**EXERCISE AIM:** Please write out, exactly as given, every line of the entries below up to and including the line with "Why this movie was taken".

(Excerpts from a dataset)
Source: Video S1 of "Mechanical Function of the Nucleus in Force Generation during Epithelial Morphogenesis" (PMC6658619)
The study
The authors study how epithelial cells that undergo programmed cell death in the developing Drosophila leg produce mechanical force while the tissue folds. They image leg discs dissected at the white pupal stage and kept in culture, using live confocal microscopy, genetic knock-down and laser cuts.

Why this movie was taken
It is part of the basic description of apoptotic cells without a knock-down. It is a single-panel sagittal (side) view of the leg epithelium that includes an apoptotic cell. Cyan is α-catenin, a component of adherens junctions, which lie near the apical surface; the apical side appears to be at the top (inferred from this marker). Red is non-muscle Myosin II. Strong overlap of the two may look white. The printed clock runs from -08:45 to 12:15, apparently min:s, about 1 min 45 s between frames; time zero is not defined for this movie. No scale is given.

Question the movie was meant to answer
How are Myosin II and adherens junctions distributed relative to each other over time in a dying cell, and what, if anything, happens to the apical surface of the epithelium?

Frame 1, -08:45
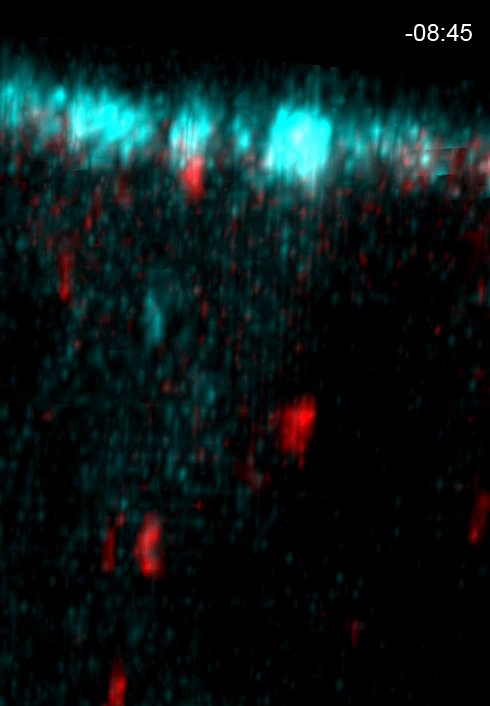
The leg disc is a single layer of tall, tightly packed epithelial cells, joined near their apical ends by adherens junctions. There, α-catenin couples the cadherin complex to actin, so that tension made by Myosin II in one cell is passed to its neighbours. In healthy cells of such epithelia, much of the Myosin II works close to this junctional belt. Earlier work on this tissue showed that dying cells in the prospective fold pull transiently on the apical surface before they fragment. This movie asks how a dying cell arranges its motor and its adhesion machinery, and whether the surface yields.

At this point the apical surface is nearly straight, with no local dip, so no strong inward pull is evident. The α-catenin forms a continuous but uneven apical band, with denser patches that are probably junctions clustered or seen edge-on. Just beneath one of the smaller patches, Myosin II is concentrated in a compact mass touching the junctions; this is a candidate for the dying cell, though one frame cannot prove it. Farther basally, a faint elongated α-catenin body and several separate Myosin II masses lie within the tissue. They could be contractile pools or remnants of other dying cells, and nothing visible yet links them to the surface.

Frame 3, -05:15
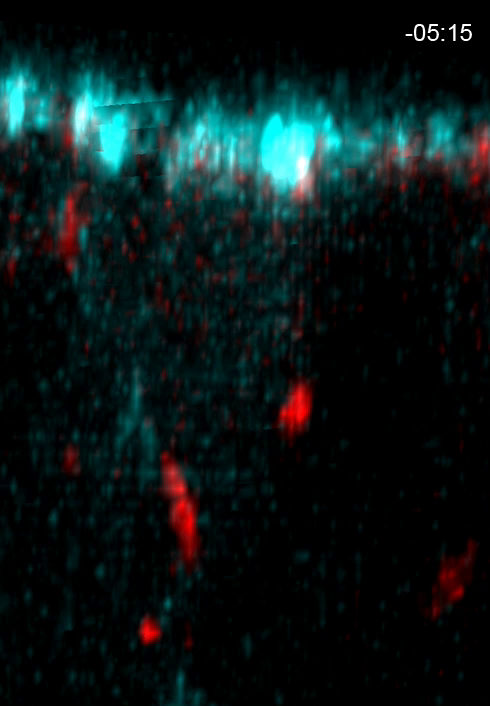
The Myosin II mass under the smaller junction patch did not last, so it now looks like a brief contractile pulse, or a structure that left this optical section, and no longer the best candidate for the dying cell. At -07:00 a broken Myosin II column along the apico-basal axis lay slightly to one side of where the mass had been, off the centre of that patch; whether the mass stretched into it or another structure came into view cannot be told. No comparable column remains there at -05:15.

The densest α-catenin patch has persisted throughout, and Myosin II now overlaps its basal edge on one side, more sharply than at the start. Motor meeting dense adhesion is where contraction could be passed to neighbours, so this may be an apoptotic cell beginning to recruit Myosin II to its junctions, although ordinary junctional Myosin could look the same. A deeper Myosin II mass below it stays almost in place, with no visible strand joining the two. Other basal masses change shape and position.

The apical surface shows no clear dip, so any pull is still too weak, or not yet connected well enough, to deform it.

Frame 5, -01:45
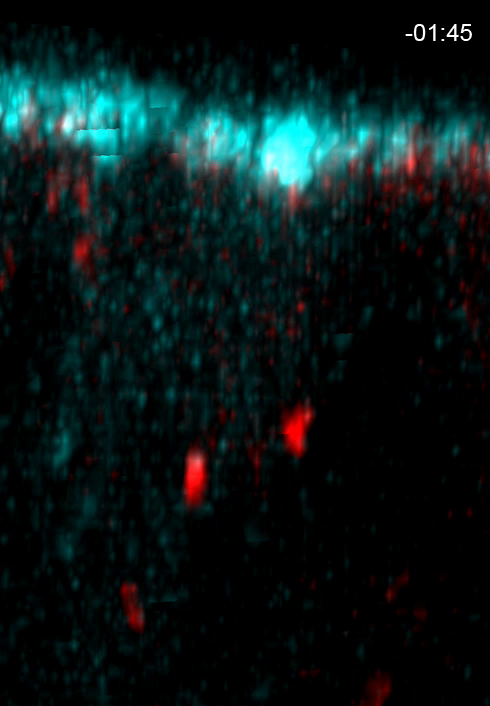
The adhesion-rich spot persists while much of its surroundings turn over, which moderately favours it as the apex of the dying cell. The other dense α-catenin patch was still strong at -03:30 and has loosened into the general junctional band at -01:45, perhaps through junction remodelling or because it shifted out of this section. One frame cannot show whether that loss will last, so persistence alone does not identify the dying cell. The surviving patch remains compact and broad, so its apex has not clearly constricted. Myosin II overlapped its centre and basal part at -03:30 and now sits mainly at its basal tip, so the motor stays in contact with the junctions but has not built up steadily.

The deep Myosin II mass beneath it also persists, shifting only slightly basally. Between the two lie only sparse Myosin II specks. These could be an early cable assembling along the apico-basal axis, but they barely exceed background. Other basal masses shorten, appear or vanish within one or two frames, as expected of short-lived pools or mobile bodies crossing the section.

The apical surface keeps its gentle slope without a clear local dip, so no effective pull is evident yet.

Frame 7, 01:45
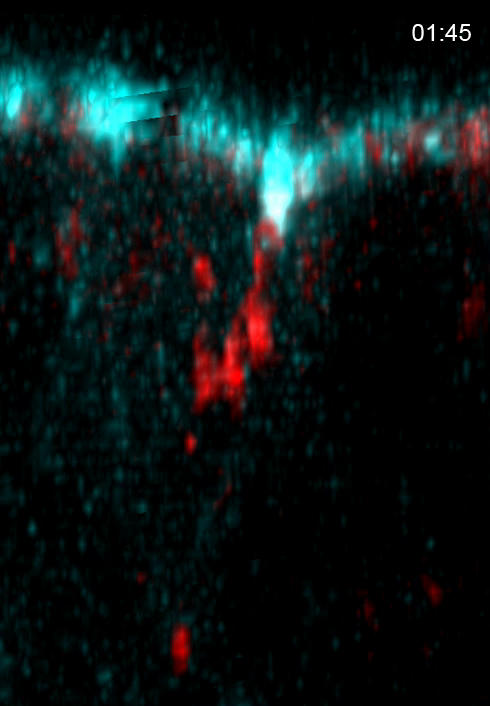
The dying cell now constricts its apex and appears to pull on the apical surface. At 00:00 the adhesion-rich spot had already narrowed by almost a third, Myosin II was concentrated in its basal half and sent a thin strand basally from its tip, and the apical band had begun to slope down to it from both sides, while new Myosin II pools appeared deeper. By 01:45 the strand is thicker and runs almost continuously into a branched group of pools, forming an apico-basal cable-like structure anchored at the junctions. The α-catenin patch is narrower still and stretched basally, and the dip is clearer. The other α-catenin patch is dense again but has no such strand or dip, so the match of adhesion, Myosin II and deformation singles out the dying cell better than adhesion alone.

Narrowing, Myosin II build-up and the first dip appear within the same interval, so their order is unresolved. In this tissue, apex shrinkage is known to precede an apico-basal actomyosin pull (PMC10372408); here the dip grows as the strand thickens, as expected if contraction pulls on shared junctions, although timing cannot prove force. A basal anchor is presumably needed, but none is visible. The long-lived deep mass, still separate at 00:00, is no longer at its old site; it may have joined the cable or left the section.

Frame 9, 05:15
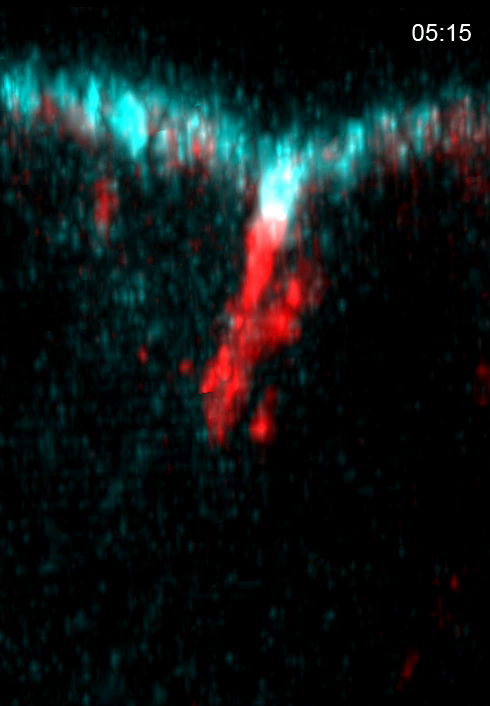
The dying cell has consolidated its Myosin II into a robust apico-basal cable and is holding the apical surface in a fold. At 03:30 the branched pools gave way to one continuous, tapering strand reaching deeper than before, with a separate pool beside it. By 05:15 it is slightly shorter, by about a tenth, but thicker, with a side branch where that pool had stood, as expected if the cable contracts while recruiting or fusing with nearby Myosin II; part of it leaving the section could also shorten it.

Myosin II has also spread through the α-catenin patch: it overlaps most of it at 03:30 and 05:15, against well under half at 01:45, so motor and adhesion are more closely coupled than before. The dip is now a clearer V, but since 03:30 the patch has not moved appreciably deeper despite the added Myosin II. Pull may therefore be nearly balanced by resistance from neighbouring cells.

Nothing labelled holds the cable's basal end. In this tissue, such cables are known to connect the apical surface to an apoptotic nucleus that is anchored basally by F-actin (PMC8681862), so an unseen nucleus is the likely anchor here. The small, far-basal Myosin II body disappeared by 03:30 while the dip persisted, making it an unlikely anchor.

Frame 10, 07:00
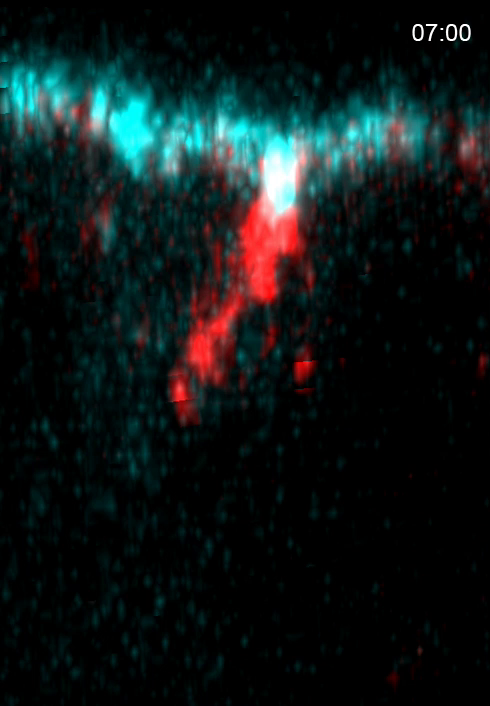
The dying cell's cable is coming apart basally while Myosin II gathers against the junctions, and the pull on the apical surface seems to be easing. Just below the α-catenin patch, Myosin II now forms a thick, compact block. Farther basally the cable narrows to a thin neck and ends in loosely connected pools that lie less deep than the cable's end did, and the side branch is almost gone. The total Myosin II signal of the cell is essentially unchanged, so the motor has been redistributed, not lost. Myosin II still overlaps most of the patch, so it has not detached from adhesion.

The sharp V has become shallower because the apical surface beside the patch has risen on both sides, and the patch sits slightly more apically. A weakened basal link would explain this: the apical actomyosin could stay contractile yet lose what it pulls against, letting the tissue partly recoil. Dying cells in this tissue are known to detach first on the basal side (PMC10372408), which fits, but detachment itself is not visible here. The basal part tilting out of this section could also thin the cable. The cell has not visibly fragmented, and one interval cannot show whether the release will last.

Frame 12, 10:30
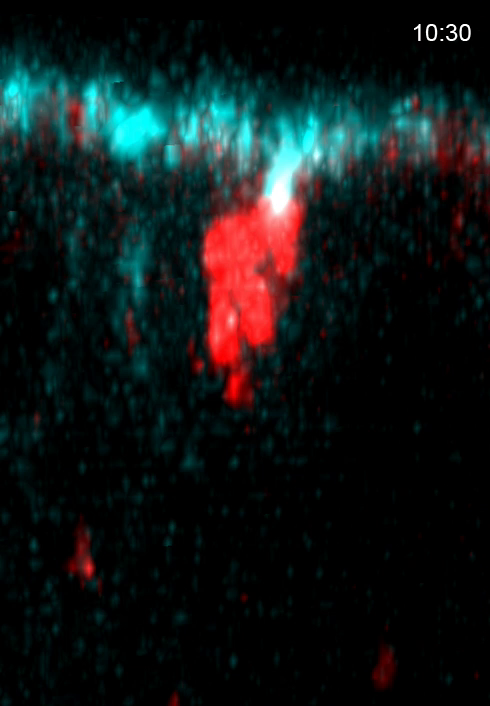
The dying cell is probably rounding up and blebbing beneath the apical surface, so its Myosin II no longer has the form of a cable, though it stays attached to the junctions. At 08:45 Myosin II fills several rounded, sharply bounded lobes, some side by side. By 10:30 they are packed into one broad, still lobed body just below the α-catenin patch, with at least a third more Myosin II signal than at 07:00 and a basal end no deeper. Dying leg cells are known to pull on the surface, then bleb and fragment near the apical side because they detach basally first (PMC10372408), and another unperturbed control in this study forms a similar lobed body after its dip. Contractile pools merging could look alike, because no membrane or death marker separates the two here.

The patch has become a narrow, tilted stalk, with Myosin II overlap concentrated at its basal tip, suggesting that the junctions may still be under tension. Yet the apical surface keeps only a shallow dip and the tip is no deeper, so Myosin II amount does not simply set fold depth. Probably the motor now compacts and blebs the cell itself instead of pulling the surface against a basal anchor. Small far-basal Myosin II bodies show no link to it.

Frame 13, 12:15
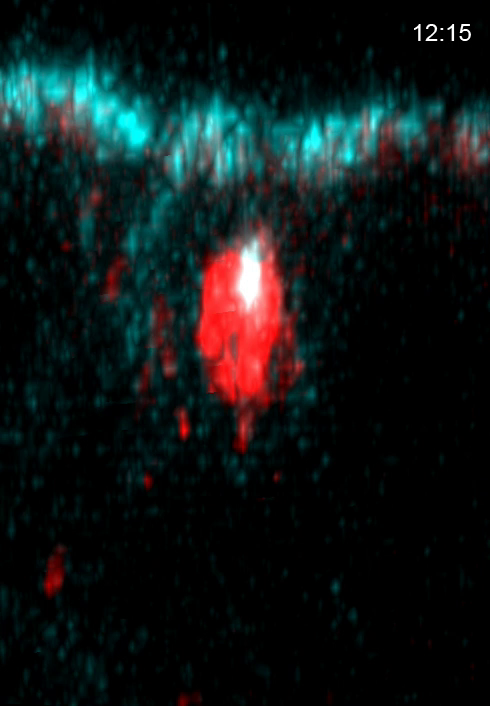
The dying cell now appears to have separated from the apical surface, taking a remnant of its junctions with it. The α-catenin stalk that reached the apical band at 10:30 is now a compact body well below it, embedded in the apical part of the Myosin II mass, with no bridge standing out from the general tissue signal. The apical band spans the site, but above the departed cell it is only about half as bright in α-catenin as on either side. Neighbours have therefore probably begun to close over the departing apex with junctions not yet at full density, although a link outside this section could survive.

The Myosin II mass moved basally and became a smoother oval, while the α-catenin moved about twice as far and sank into it. Contraction drawing the adhesion remnant inward would explain this, with the stretched stalk at 10:30 being a link close to failing; pushing by closing neighbours could contribute. The basal direction fits earlier work in this tissue, where apoptotic fragments form apically, then move basally and are engulfed, probably by neighbours (PMC10372408).

A broad, shallow depression persists without the visible link, so the tissue may partly retain the deformation or be held by neighbours' tension. Small Myosin II pieces beside the mass may be early fragments.

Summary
In the leg epithelium, adherens junctions link neighbouring cells near their apices, so a dying cell that contracts while still attached can pull on the shared surface. From -08:45 to -01:45, the probable dying cell kept a broad, dense α-catenin patch at its apex with only a little Myosin II at its basal edge, and the surface showed no clear local dip. At 00:00 the patch narrowed, Myosin II concentrated in its basal half and the surface began to dip, all within one interval; by 01:45 Myosin II extended basally as a cable-like structure. At 03:30 and 05:15 the cable was robust and Myosin II overlapped most of the patch, with the clearest V at 05:15. At 07:00 the cable thinned basally and Myosin II gathered under the junctions without changing in total, while the surface rose on both sides of the patch. By 08:45 to 10:30 Myosin II filled a lobed body, probably the compacting, blebbing cell, still joined to a thin junctional stalk. By 12:15 this body lay deeper with an α-catenin remnant inside it, apparently detached beneath an apical band that was weaker just above it. Actomyosin pulling through retained junctions would explain the sequence, but force was not measured.

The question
The movie answers the question partly. Its distribution part is clear: Myosin II first touches the basal edge of the α-catenin patch (-05:15 to -01:45), then extends from it as an apico-basal cable (00:00 to 05:15) while spreading through most of the patch (03:30 to 07:00). It later gathers just beneath the junctions in a lobed mass (07:00 to 10:30) and finally surrounds an internalised α-catenin remnant (12:15). The apical surface goes from no clear dip at -01:45 to a first dip at 00:00 and a V at 05:15, then relaxes by 07:00 to a shallow depression that remains at 12:15. Cause is not settled: this is one cell in one section, without a death marker, a perturbation or a visible basal anchor.

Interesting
1. The fold is deepest with the extended cable at 03:30 to 05:15, yet shallower when the Myosin II mass is larger at 10:30. Cable geometry and basal anchorage may matter more than motor amount: such cables are known to end on a basally anchored nucleus (PMC8681862), and dying leg cells detach basally before fragmenting (PMC10372408). Confidence in the mismatch is moderate to high, in its cause low to moderate. Cutting the cable at different depths while imaging F-actin and the nucleus in 3D would test it.

2. The dense α-catenin patch precedes strong Myosin II accumulation by at least 7 minutes. Junction clustering might prepare a site for motor recruitment. Confidence is low, because a second dense patch, briefly weaker at -01:45, remains to the end without a cable or a V, so density alone is not enough, and a patch could belong to several cells. A caspase reporter with α-catenin, Myosin II and mosaic labelling, followed by α-catenin knock-down in single dying cells, would test it.

3. At 12:15 α-catenin persists with Myosin II inside the apparently detached cell, while the surface stays slightly depressed and its band is weak above the cell. The cell may tear away with its junctional material while neighbours close the gap and maintain the shape. Confidence is moderate for separation, low for maintenance. Whole-volume imaging with E-cadherin, and neighbour-junction cuts after detachment, would test both.

**FINAL ANSWER:**
Source: Video S1 of "Mechanical Function of the Nucleus in Force Generation during Epithelial Morphogenesis" (PMC6658619)
The study
The authors study how epithelial cells that undergo programmed cell death in the developing Drosophila leg produce mechanical force while the tissue folds. They image leg discs dissected at the white pupal stage and kept in culture, using live confocal microscopy, genetic knock-down and laser cuts.

Why this movie was taken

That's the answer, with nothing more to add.